Der Herr: Auch diese schönen Lippen öffnen sich? O holdselige Nacht, die es mich vernehmen läßt, von welch vollem und doch zartem Klang die Worte sind, die aus dem Granatapfelfleische dieses Mundes kommen. Zwar, Signora, bin ich kein Dottore, aber gelehrig will ich den Lehren lauschen, die Ihr, hoffe ich, so gnädig sein werdet, mir zu geben.

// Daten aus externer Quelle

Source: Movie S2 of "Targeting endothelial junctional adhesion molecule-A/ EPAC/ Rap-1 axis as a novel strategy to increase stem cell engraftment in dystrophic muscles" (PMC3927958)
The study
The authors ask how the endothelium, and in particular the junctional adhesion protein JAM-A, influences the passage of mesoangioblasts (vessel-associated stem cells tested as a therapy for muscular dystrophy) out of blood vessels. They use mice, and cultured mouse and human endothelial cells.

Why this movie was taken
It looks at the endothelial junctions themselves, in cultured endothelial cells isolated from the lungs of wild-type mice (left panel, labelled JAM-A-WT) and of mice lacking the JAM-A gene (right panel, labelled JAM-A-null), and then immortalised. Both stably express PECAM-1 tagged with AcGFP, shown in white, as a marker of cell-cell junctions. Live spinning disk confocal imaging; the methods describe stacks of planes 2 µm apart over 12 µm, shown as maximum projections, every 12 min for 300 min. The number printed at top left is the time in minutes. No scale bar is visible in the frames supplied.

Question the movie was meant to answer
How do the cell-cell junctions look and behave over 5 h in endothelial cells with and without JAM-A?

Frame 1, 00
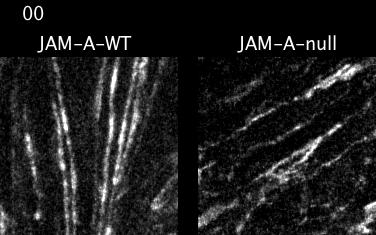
Cultured lung endothelial cells seal to one another along their borders, and PECAM-1-AcGFP marks those contacts because PECAM-1 molecules on neighbouring cells bind each other. In endothelium generally, PECAM-1 shares the border with VE-cadherin adherens junctions, anchored to actin, and with tight junctions, where JAM-A also binds its counterpart across the contact and, inside the cell, recruits scaffold and polarity proteins and signals to small GTPases such as Rap1. Junctions are constantly remodelled as membrane slides and adhesion molecules turn over, so the comparison asks whether losing JAM-A changes how borders are organised and how steady they are.

At the start, both cultures have PECAM-1-positive contacts, so JAM-A is not required to bring PECAM-1 to the border. The wild-type cells look long and narrow, with extended, fairly straight borders often running in near-parallel pairs, probably the two sides of a slender cell. The null cells are also elongated, but their borders vary more: thin, faint stretches alternate with broad, split or mesh-like patches, probably where neighbouring membranes overlap or ruffle. Weak stretches could mean sparse PECAM-1 rather than a gap. The different alignment of the two fields need not reflect genotype, and one frame cannot show stability.

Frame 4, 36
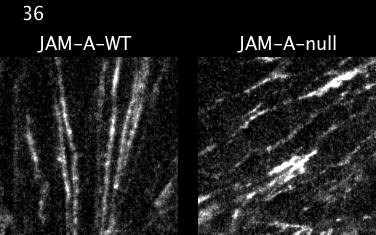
The JAM-A-null cells are reshaping their contacts within tens of minutes, while the wild-type cells mostly hold theirs in place. In the null culture, a forked border first closes into a narrow loop, tightens into a compact, PECAM-1-dense hook by about 24 min, then flattens into thick parallel streaks by 36. A second patch on a neighbouring border condenses and elongates, and thinner stretches fade, reappear or shift. Such speed fits membrane overlaps sliding and folding, with existing PECAM-1 gathered into them, better than new synthesis. Actin-driven protrusion and uneven actomyosin pull are probable drivers, perhaps less restrained without JAM-A's signalling to Rap1, but neither is labelled here.

The wild-type cells are not frozen: one pair of borders partly merges and the end of another shifts sideways, yet the long contacts keep their course. This is a first hint that JAM-A steadies junctions, from one small field per genotype; a locally more motile null cell could look similar.

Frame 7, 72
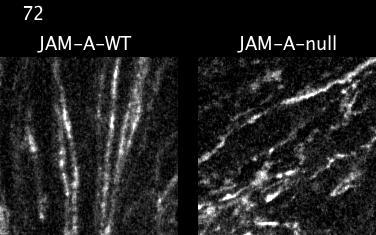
The JAM-A-null cells keep taking contacts apart and rebuilding them, and not all of this is loss. The thick parallel streaks slide along each other, condense by 60 min into a dense wedge that a short branch appears to link to the neighbouring border, then break into separate patches by 72. Meanwhile, the broad border above narrows and joins into a long, nearly continuous line, so cells without JAM-A can still assemble an ordered contact. A neighbouring border becomes more continuous by 60, then kinked and patchy, while a mesh grows beside the long one, probably where membranes overlap.

Membrane sliding under uneven actomyosin pull could explain this; PECAM-1 is also known to recycle through a compartment near endothelial borders, which may help redistribute it. Broken signal does not prove open gaps.

The wild-type cells keep their paired borders on course, with PECAM-1 shifting mainly along them and one short contact becoming patchier. The contrast in persistence therefore holds beyond the first half hour.

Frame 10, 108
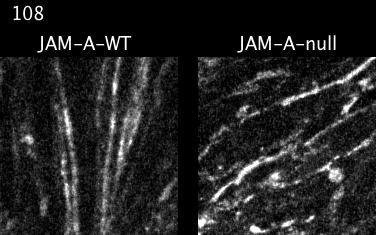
The JAM-A-null cells now assemble a second long contact out of the patches that had broken apart. By 84 min a PECAM-1-positive strand has re-formed along nearly the course that a bright strand held at 60; it thickens into a short dense bar beside scattered streaks at 96, and by 108 the bar and streaks lie in one long, curved, nearly continuous border. Patches probably slide together and join as the membranes realign along an older contact site. Losing JAM-A therefore does not block junction assembly; what these cells seem to lack is persistence.

The mesh beside the upper border tightens into a narrow loop, then a compact streak. That border's dense part stays put while its thin extension breaks up, so null contacts are not uniformly unstable. A rounded PECAM-1-rich body is distinct at 84, not at 96, and distinct again at 108; it could be a curled ruffle, a bleb or internalised membrane.

The wild-type cells keep their long paired borders on course, although one pair blurs locally and a short contact shrinks to a spot.

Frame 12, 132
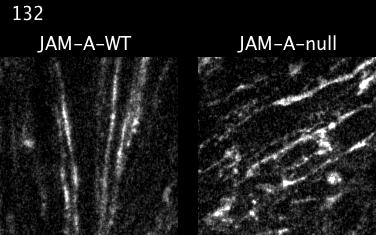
The JAM-A-null cells carry the long contact they had just built along its own axis and reshape it as it goes, so that border held its smooth form for little more than one 12-min interval. By 120 min its rear end has begun to draw up, while the front end has pushed on and bent into a thick, PECAM-1-dense hook toward the neighbouring border. By 132 both ends lie roughly a fifth of the field farther along than at 108; the hook has opened into a branched, ladder-like patch, and the strand behind it is thinner and grainier. Both ends moving the same way suggests that a cell is gliding along its neighbour and dragging the contact with it, though PECAM-1 gained at one end and lost at the other would look similar. Rebuilding continues next door, where a short streak becomes a dense wedge with a thin line running toward the adjoining border.

The dense upper contact again stays put, so the whole field has not drifted. One rounded PECAM-1-rich body also persists for 24 min, making a brief ruffle less likely there.

The wild-type cells keep their long pairs; PECAM-1 in one broad, blurred stretch becomes beaded, a local rearrangement without a change of course.

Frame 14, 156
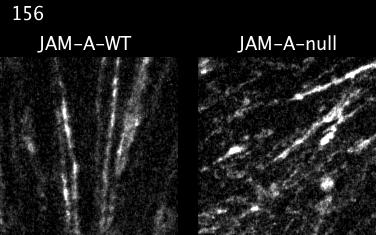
The JAM-A-null cells keep moving this contact along its axis while they gather and spread its leading end. By 144 min the ladder-like patch has condensed into a dense PECAM-1 hook, almost cut off from the strand beyond it. By 156 the hook has opened into a fork that reaches toward that strand, leaving a compact clump beside it, and both ends of the contact lie farther along than at 132. A leading cell edge that repeatedly folds and re-extends as the cell advances would explain both the travel and the changing shape; pulses of actomyosin contraction are a possible cause, but 12-min sampling cannot establish a rhythm. The adjoining wedge-and-line border first forms a longer thin line, then fades to scattered traces, so PECAM-1 there has dispersed or the membranes have separated.

The upper null contact now remodels too: its inner end draws back as it becomes straighter and narrower, perhaps under tension. The rounded body dims at 144 and a bright one lies nearby at 156, either the same structure returning or a second one.

In the wild-type cells, the beaded stretch broadens and blurs again, while the long pairs keep their course.

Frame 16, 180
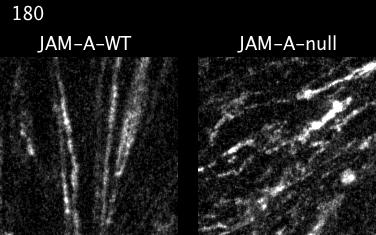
The JAM-A-null cells compact the forked contact into a single thick bar instead of restoring the long border. By 168 min PECAM-1 has gathered into a dense knob at the fork's end while the strand behind it turns beaded. By 180 the strand's near half is thick and its far half has frayed into faint streaks. The contact's front end has almost stopped advancing while its rear keeps drawing up, so it shortens as it thickens. This fits membrane overlap bunching along the contact as a cell's trailing part catches up, with actomyosin pull a likely but unlabelled force, although a larger local pool of PECAM-1 cannot be excluded. The clump beside it becomes a short, separate bar, then disperses. The upper contact's inner end swells into a knob, while farther along the monolayer a curved border emerges and a dense patch already present at 156 stretches into a line, so assembly continues alongside dismantling.

A rounded PECAM-1-rich body is visible throughout, shifting position, so a mobile, lasting structure is plausible there.

The wild-type cells keep their long pairs. Their blurred stretch resolves into two edges meeting at a tapered tip, supporting my reading of a slender cell end or overlap, and the short contact lengthens again from a spot.

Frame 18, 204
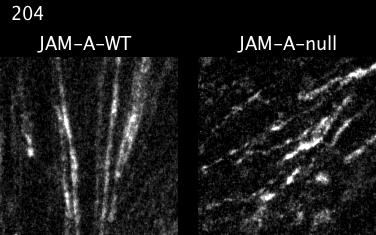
The JAM-A-null cells reverse the contact's travel as they pack the thick bar into a shorter, denser mass and then spread it out again. By 192 min its front end has drawn back and PECAM-1 is concentrated in a compact body with a frayed fringe. By 204 this has opened into a dense edge beside a fainter mesh, reaching back over membrane the contact had left, with thin beaded strands trailing behind. A cell retracting its advanced end and re-spreading the other way would explain the change, with overlapped membranes sliding apart as it does so; contraction and its release could drive this, though actin is unlabelled. The short neighbouring contact smooths into a curved strand ending near the dense edge, while a lower border breaks into two dense patches joined to a thin line. The upper contact's terminal knob thins, then broadens again, so its end keeps remodelling while its course holds. The rounded PECAM-1-rich body shrinks and shifts.

The wild-type cells keep their long pairs. The slender tip blurs at 192, then resolves into two edges ending at about the same place, so PECAM-1 or membrane overlap there can rearrange without moving the contact.

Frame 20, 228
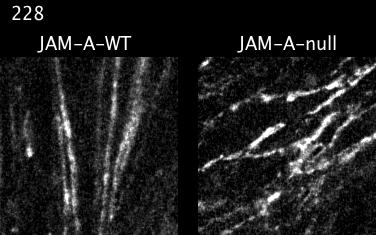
The JAM-A-null cells now join separate contacts into a branching network, the most extensive assembly in several intervals. By 216 min the upper contact's inner end has linked to a thin curved strand, and by 228 this forms a long, beaded border with dense nodes, while a parallel branch extends beneath it. Next to it, a thin strand thickens into a bar that forks from the neighbouring border. The dense edge I followed before sends a short bridge to the curved strand by 216, then spreads into a mesh with open pores reaching the lower border. Overlapping membranes probably spread and re-engage here, allowing PECAM-1 to bind across new contacts, although a better-focused layer could reveal some existing strands. The pores need not be gaps between cells. The rounded body can no longer be told apart from the mesh.

The wild-type cells keep their long pairs; the tapered tip blurs into the strand beyond it, so its two edges now run on more continuously.

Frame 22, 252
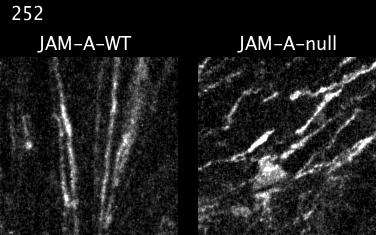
The JAM-A-null cells pull apart the network they had just joined, so the links lasted no more than about two 12-min intervals. By 240 min the upper border's inner half buckles and separates from its dense knob; by 252 it is an angled segment and a stray streak. The bar feeding the mesh and the mesh itself shift together back along the cells' long axis, by roughly a fifth of the field in 24 min, continuing the backward movement, and the bar trails a long thin strand behind it. The branch beneath the upper border lengthens inward, so contacts extend even as links break. The mesh fills in and becomes a broad, sharp-edged PECAM-1 patch above a dark slit. In other endothelial cells, lamellipodia that overlap a neighbour hold plaques of VE-cadherin (PMC7815704); PECAM-1 spread over such an overlap could look like this, so one cell is probably moving across another here. A folded membrane is possible, and the slit need not be a gap.

The wild-type cells keep their long pairs, although PECAM-1 thins along the upper part of the blurred border and concentrates near its tapered tip, and a short bridge appears between the lower ends of another pair.

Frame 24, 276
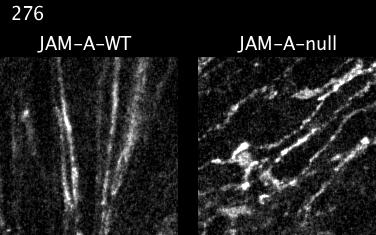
The JAM-A-null cells break up the broad overlap within 24 min, turning it into narrower contacts. By 264 min PECAM-1 has cleared from parts of the patch, leaving a ring and arch with a dense clump beside it. By 276 this has split into a knobbed cluster under a curled hook and a curved strand leading to a neighbouring border. In other endothelial cells, junction-associated lamellipodia overlap a neighbour briefly and leave clustered VE-cadherin as they retract (PMC7815704). The sequence fits that process if PECAM-1 behaves alike, though folding membrane remains possible and the dark openings need not be gaps.

The branch beneath the upper border thins as it extends inward into a long beaded line, perhaps spreading existing PECAM-1 over more contact. The upper border's inner segment nearly rejoins the dense knob at 264, then parts again by 276 as the knob broadens: a brief reconnection, again without persistence.

The wild-type cells keep their long pairs, but they too move. The tapered tip sharpens into two edges again about a tenth of the field farther along than at 204, so the slender cell end has probably crept forward between its neighbours without leaving its course. The short bridge is no longer distinct, and the small contact's bright spot fades before one appears at its other end.

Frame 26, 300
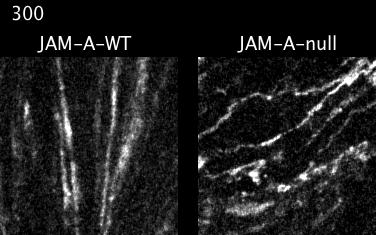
The JAM-A-null cells finish by smoothing two long contacts while dismantling others nearby. The upper border's inner segment and its dense knob are bridged by faint pieces at 288 min, and by 300 the knob has thinned into a nearly continuous line, so its PECAM-1 probably spread along the re-formed contact. The branch beneath extends farther inward and becomes smoother, now running where a dense bar lay earlier. Below it, the knobbed cluster resolves into separate nodes; a compact round body beside it, probably condensed from the same hook and border, reaches the edge of the field by 300. A thin strand then runs beside an isolated clump, and the neighbouring bar has shortened and largely dispersed.

The wild-type cells keep their long pairs to the end, while PECAM-1 in the blurred border gathers into a broad segment above its tip.

Over 5 h, about 89% of wild-type border lines lie in the same place one frame later, against 66% in the null cells; after 300 min the figures are 65% and 28%, where chance is about 20%. Null cells repeatedly build contacts but rarely hold their form or place, whereas wild-type borders mostly remodel in place. This supports JAM-A stabilising junction organisation, but one field per genotype cannot prove it, and permeability was not measured here.

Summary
Endothelial cells hold their monolayer together through contacts that must be stable yet renewable. PECAM-1 binds PECAM-1 across these borders; JAM-A also binds across them and, in other work, signals to scaffold proteins and Rap1. In the wild-type culture, the long, often paired borders keep their course from 0 to 300 min while PECAM-1 shifts within them: one pair blurs at 108, shows a sharp tapered tip at 180 that has crept forward by 276, and is a broad segment at 300. The JAM-A-null cells also bring PECAM-1 to contacts, but repeatedly rebuild and move them. A forked border at 0 folds and breaks up by 72; a long border forms nearby by 108, travels along its own axis through 156, has compacted into a thick bar by 180 and draws back by 192. A branched network at 228 gives way to a broad overlap at 252 that splits by 276, while two long borders smooth by 300. Cells gliding past one another, with membrane sliding and uneven actomyosin pull, probably drive this, but actin and cell bodies were not labelled.

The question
The movie answers the question partly. It is clear about appearance and behaviour in these two fields: wild-type junctions are long, fairly straight and mostly remodel in place (compare 0, 108, 180 and 300), whereas JAM-A-null junctions vary in thickness and continuity and change form and place within 12–24 min (0–36, 108–132, 228–276). About 89% of wild-type border lines lie in the same place 12 min later and 65% after 300 min, against 66% and 28% in the null cells (chance about 20%). Null cells can still make long, continuous borders (108, 300), so the difference lies in persistence more than in the ability to assemble. Part of it is movement: allowing small local shifts makes successive null images match better, though still not as well as wild-type ones. JAM-A loss has been reported to speed cell motility (PMC9302484), so steadier junctions and slower cells are both possible readings. One field per genotype, without JAM-A re-expression, cannot separate these from differences between lines or in local density. Permeability and mesoangioblast passage were not measured.

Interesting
First, null borders keep a shared orientation, within about 5° at the times measured, from 0 to 300 despite constant rebuilding. Cell elongation may therefore be maintained separately from junction stability, perhaps by stress fibres or matrix adhesions. I am sure of the alignment, unsure of the cause. Imaging actin and focal adhesions, with myosin inhibition or patterned substrates, would test it.

Second, null contacts travel along the cells' long axis and then reverse (108–156 one way, 180–204 and 228–252 the other), gathering PECAM-1 into dense masses and spreading it again as they go; a broad patch also resolves into narrower contacts (252–276). This could reflect cells shuttling back and forth, contraction pulses or lamellipodial overlaps. The changes are clear, the mechanism only moderately likely. Faster imaging with a cell-body label, actin and VE-cadherin reporters, plus separate Rac/Arp2/3 and ROCK inhibition, would distinguish migration, protrusion and contraction.

Third, a rounded PECAM-1-rich body lies beside null contacts at 84 and, dimming at 144, from 108 to 204. It could be internalised membrane, a bleb or a curled ruffle; lasting this long argues against a single brief ruffle, if it is one structure. I have low confidence in any identity, or in a genotype difference. Surface antibody labelling of live cells, endosome markers and finer z-sections, across many fields, would tell.

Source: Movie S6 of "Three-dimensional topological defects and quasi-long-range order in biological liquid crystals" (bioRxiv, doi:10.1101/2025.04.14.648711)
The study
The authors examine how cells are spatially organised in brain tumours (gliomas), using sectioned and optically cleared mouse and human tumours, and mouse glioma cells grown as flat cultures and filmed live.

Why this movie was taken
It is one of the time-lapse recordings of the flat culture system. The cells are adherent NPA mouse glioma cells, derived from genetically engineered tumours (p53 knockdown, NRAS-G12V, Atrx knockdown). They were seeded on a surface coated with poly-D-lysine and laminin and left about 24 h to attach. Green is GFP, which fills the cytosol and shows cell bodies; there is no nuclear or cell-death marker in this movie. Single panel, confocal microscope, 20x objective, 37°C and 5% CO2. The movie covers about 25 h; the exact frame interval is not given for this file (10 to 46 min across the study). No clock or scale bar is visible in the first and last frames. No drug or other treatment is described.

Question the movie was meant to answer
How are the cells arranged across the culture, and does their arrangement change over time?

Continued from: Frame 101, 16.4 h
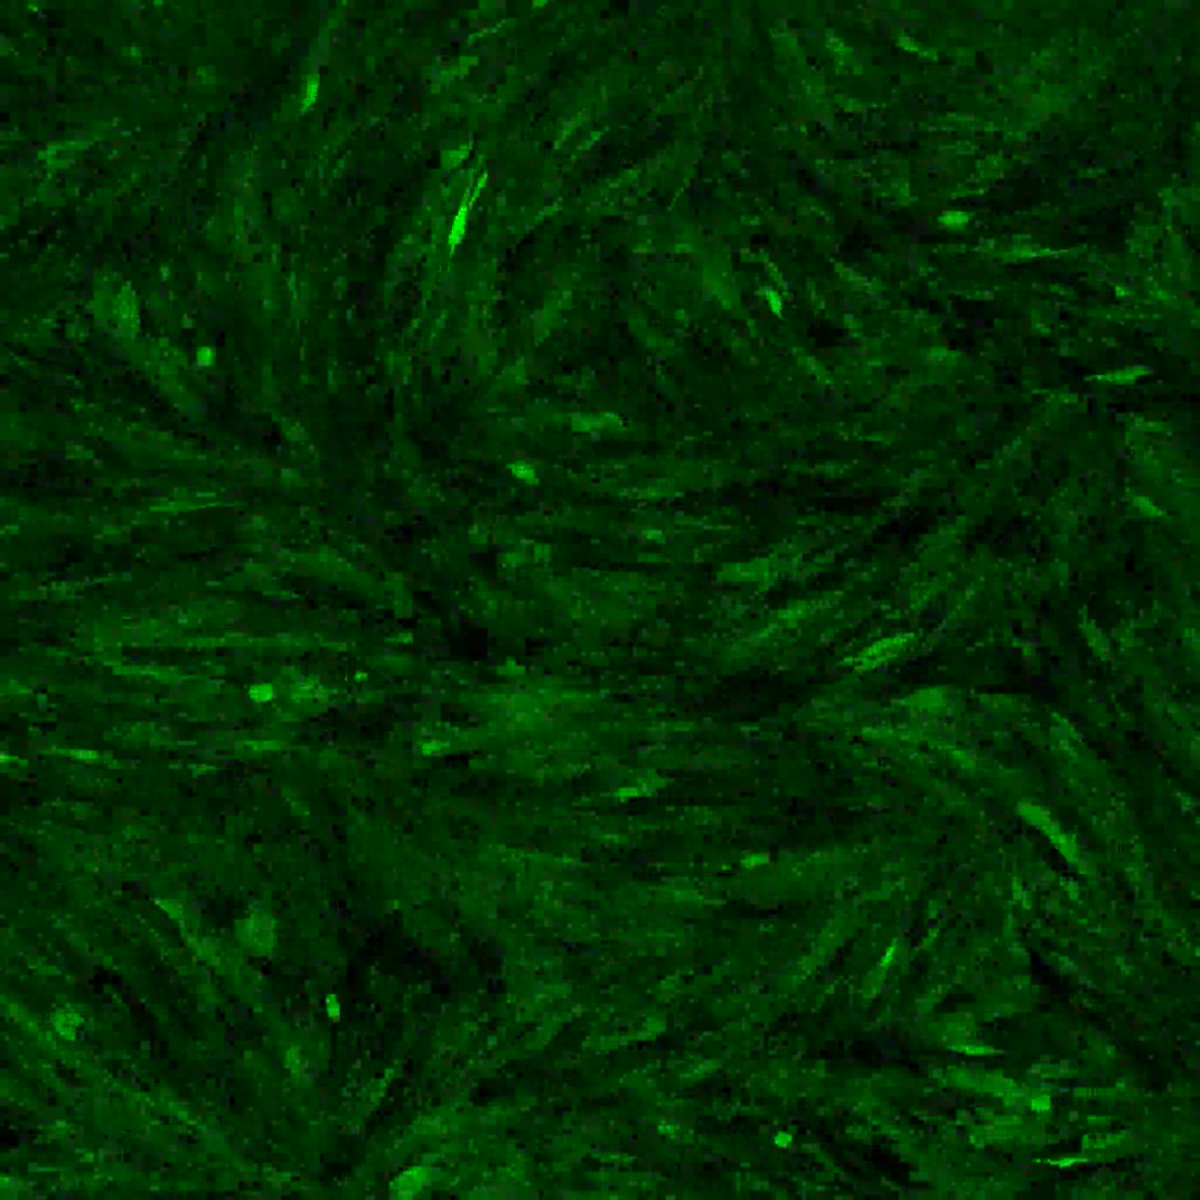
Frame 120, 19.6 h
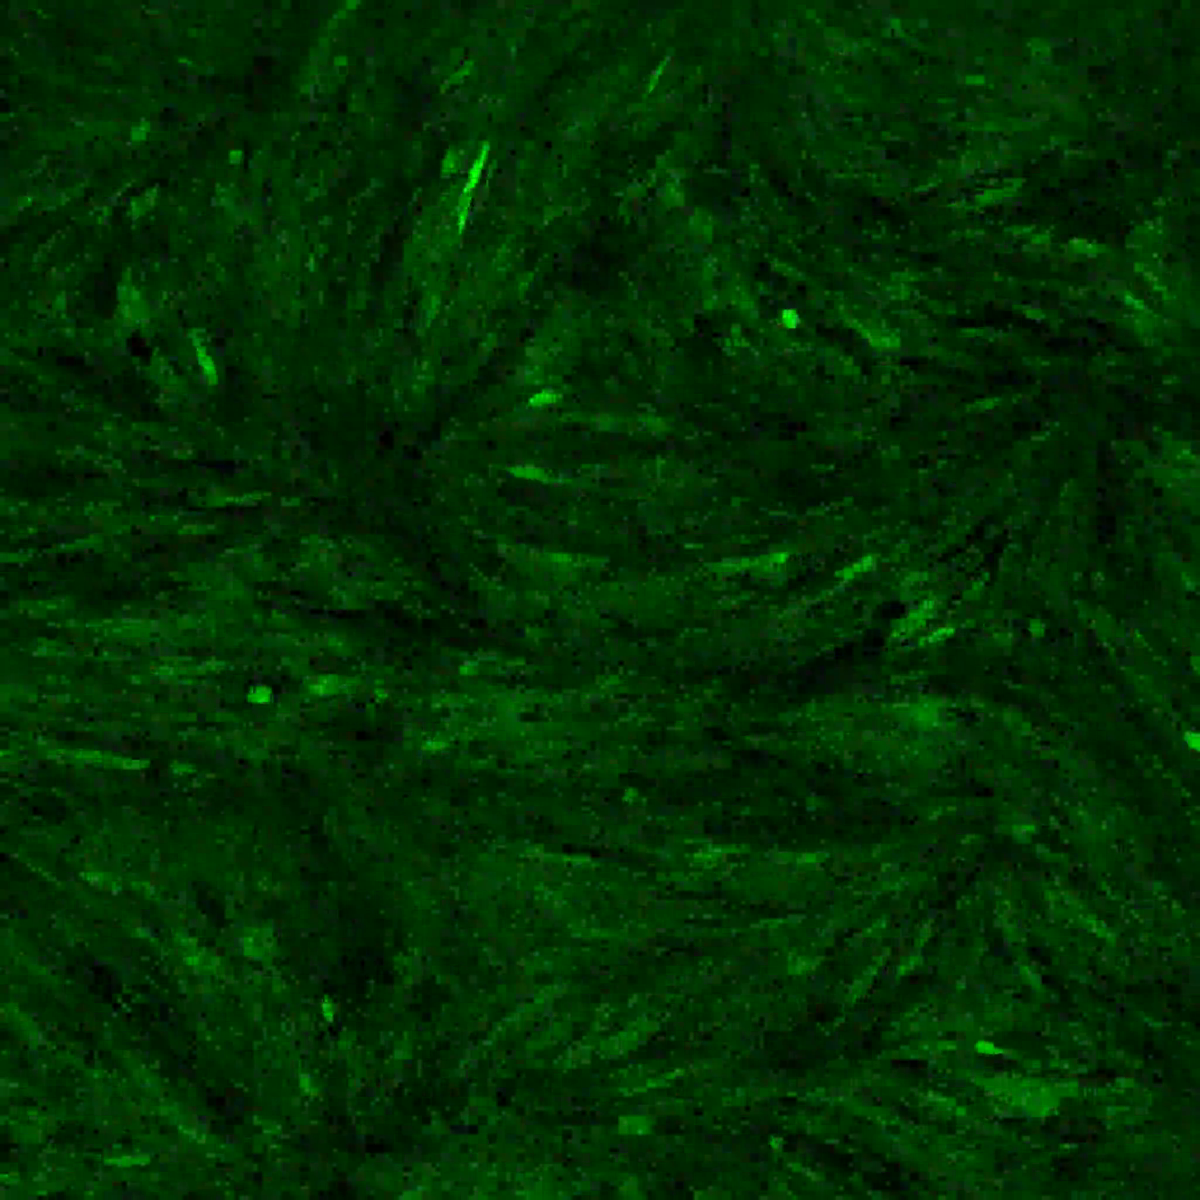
The glioma cells keep the bowl while its lower arc grows more continuous and a few cells still creep along it. Most now move slowly, about a sixth of a body length per hour. On the arc's right, two neighbouring bright spindles creep in the same direction along their curved axis, one by roughly a body length; the other broadens and splays as it goes. Cells at the arc's left barely travel, and the bright rod on the upper-left flank creeps upward, opposite to what one rotation would require. This fits crawling either way along a shared axis, as described for glioma streams (PMC7244185), better than a turning whorl.

Alignment still recruits cells: a compact arc cell slims in place, and a small round cell in the upper left becomes a spindle by about 18.1 h. In the upper core, a tapered cell rounds by 18.1 h, dims, then reappears as small bodies and finally a bright round one; detachment, death or mitosis all fit.

Low on the right, a long spindle shortens to a wedge by 18.6 h and is lost. Slim cells fan more distinctly from that site and meet cells lying crosswise beneath them, a three-armed arrangement where three orientations collide. The clearing low on the left mostly fills.

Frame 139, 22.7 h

Die junge schöne Venezianerin: Wie, Signor, Ihr seid kein Dottore? Ist nicht jeder Deutsche ein Dottore? O! Hahaha! Ich muß noch lachen, denke ich an den Deutschen, der einmal zu mir kam in mein Kasino, es war im allerschönsten Mai und ich so jung, daß ich im Frühling mein Blut noch rauschen hörte, und der Deutsche kam mit seinem viereckigen Barte, seiner geraden Nase, seinen großen blauen Augen, stark wie ein schöner Fuchshengst, unter den Achseln riechend nach Mann und Kraft und Gesundheit, Hände, so groß wie ein Blatt der Musa, aber schön, fest und warm, und einen
Otto Julius Bierbaum: Die Haare der heiligen Fringilla. München: Albert Langen, 1904, Seite 79. Digitale Volltext-Ausgabe bei Wikisource, URL: https://de.wikisource.org/w/index.php?title=Seite:Die_Haare_der_heiligen_Fringilla.djvu/079&oldid=- (Version vom 31.7.2018)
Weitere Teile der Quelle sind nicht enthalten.